Lhx2 maintains follicle stem cells in a quiescent, inactive state. (A) Histology of wild-type and Lhx2 KO skins at 11 weeks after graft. Wild-type follicles were still in telogen, but KO follicles prematurely entered anagen. (B) Upon shaving at 8 weeks, wild-type hairs did not grow back, confirming their resting state. In contrast, KO hairs grew back within 3 weeks. A small portion (*) of the wild-type graft grew hairs because of a wound. (C) CD34 expression is dramatically reduced in KO follicle bulges, irrespective of whether they are in telogen or anagen.

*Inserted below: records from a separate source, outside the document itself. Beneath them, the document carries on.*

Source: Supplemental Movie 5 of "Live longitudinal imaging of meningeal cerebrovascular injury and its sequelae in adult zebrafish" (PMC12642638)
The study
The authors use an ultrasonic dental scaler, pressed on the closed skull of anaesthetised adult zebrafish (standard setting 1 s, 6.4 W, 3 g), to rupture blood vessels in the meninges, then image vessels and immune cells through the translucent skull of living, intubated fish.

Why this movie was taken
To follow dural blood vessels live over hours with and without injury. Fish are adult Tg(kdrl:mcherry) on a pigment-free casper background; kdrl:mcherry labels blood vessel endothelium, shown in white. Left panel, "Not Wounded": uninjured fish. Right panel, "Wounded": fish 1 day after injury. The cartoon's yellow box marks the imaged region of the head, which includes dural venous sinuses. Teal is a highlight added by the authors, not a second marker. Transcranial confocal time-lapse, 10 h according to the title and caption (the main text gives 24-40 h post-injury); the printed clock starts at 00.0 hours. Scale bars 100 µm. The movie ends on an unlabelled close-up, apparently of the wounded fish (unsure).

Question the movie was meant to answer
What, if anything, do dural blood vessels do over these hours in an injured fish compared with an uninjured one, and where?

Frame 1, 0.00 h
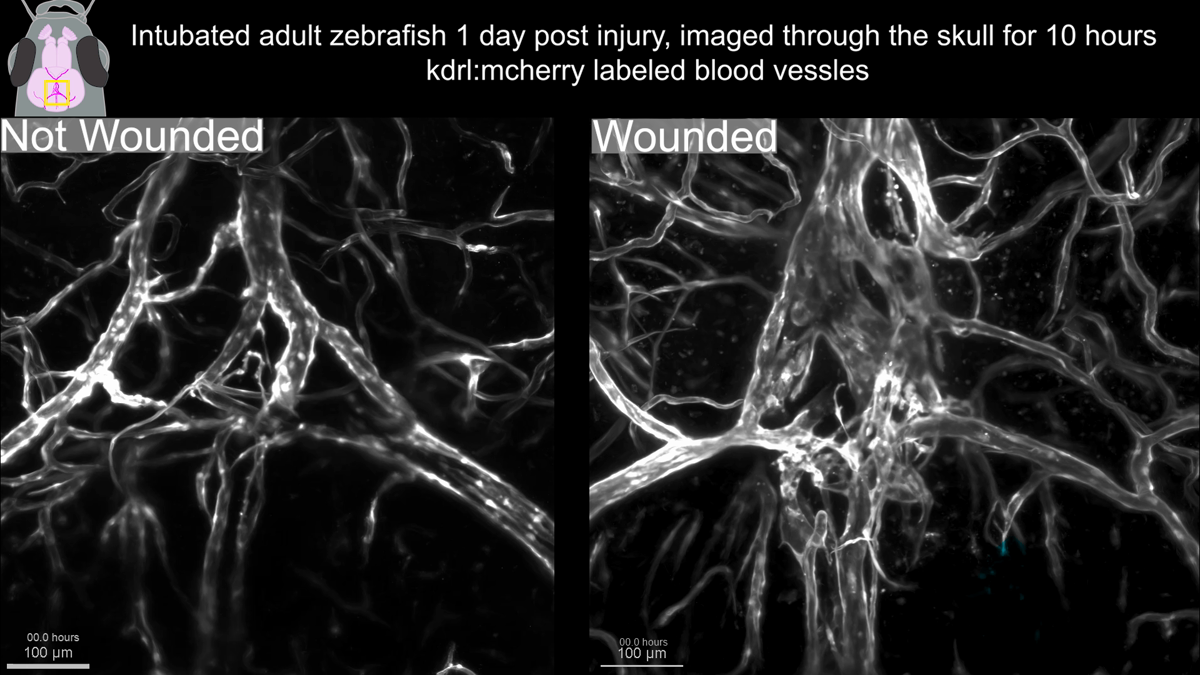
The dural vasculature drains the brain: thin-walled venous sinuses in the outer meninges collect blood from smaller veins and carry it out of the head. The kdrl:mcherry reporter marks the endothelial cells lining these vessels but not blood, so it shows where endothelium is, not whether blood flows through it. In healthy adults, endothelium is mostly quiescent. After rupture, endothelial cells can reseal the wall, migrate, sprout or prune branches, typically under VEGF and inflammatory signals. The movie asks whether they do so here, and where.

In the uninjured fish, the sinuses form discrete, smoothly bounded tubes that converge near the midline and run out laterally, with finer vessels between them. In the fish one day after injury, the midline endothelium instead forms a broad, uneven sheet pierced by gaps, leading into a tangle of irregular, brightly labelled fragments at the junction. This probably reflects ruptured, dilated or already remodelling sinus walls, though different animals also differ in anatomy. Faint specks scattered between its vessels could be endothelial debris or phagocytes that have engulfed it. Away from the midline, its branches still look like continuous tubes. The authors' highlight marks a tiny spot near fine branches below one lateral sinus, a candidate site of growth, but one frame cannot show that.

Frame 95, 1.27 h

Shown are representative immunofluorescence images and FACS profiles of telogen follicles at 8 weeks, and CD34 quantification by flow cytometry in telogen and anagen follicles during the first post-natal cycle. (D) Loss of BrdU label retention in KO follicles. After a 3-day BrdU pulse on days 26 to 28 at the onset of anagen in both wild-type and KO skin grafts, and a 4-week chase when follicles had entered telogen (fig. S9), LRCs concentrated in the infrequently dividing bulge stem cells of wild-type follicles, but LRCs were diminished in Lhx2 KO skin. Shown are skin sections stained with antibody to BrdU and results of quantification by flow cytometry. (E) Increased BrdU incorporation by KO follicle stem cells. After a 4-hour BrdU pulse at day 40, when wild-type and KO follicles were in mid-anagen of their first postnatal hair cycle (fig. S9), cells were isolated and α6-integrin–expressing S-phase cells were quantified by flow cytometry. Scale bars, 40 μm.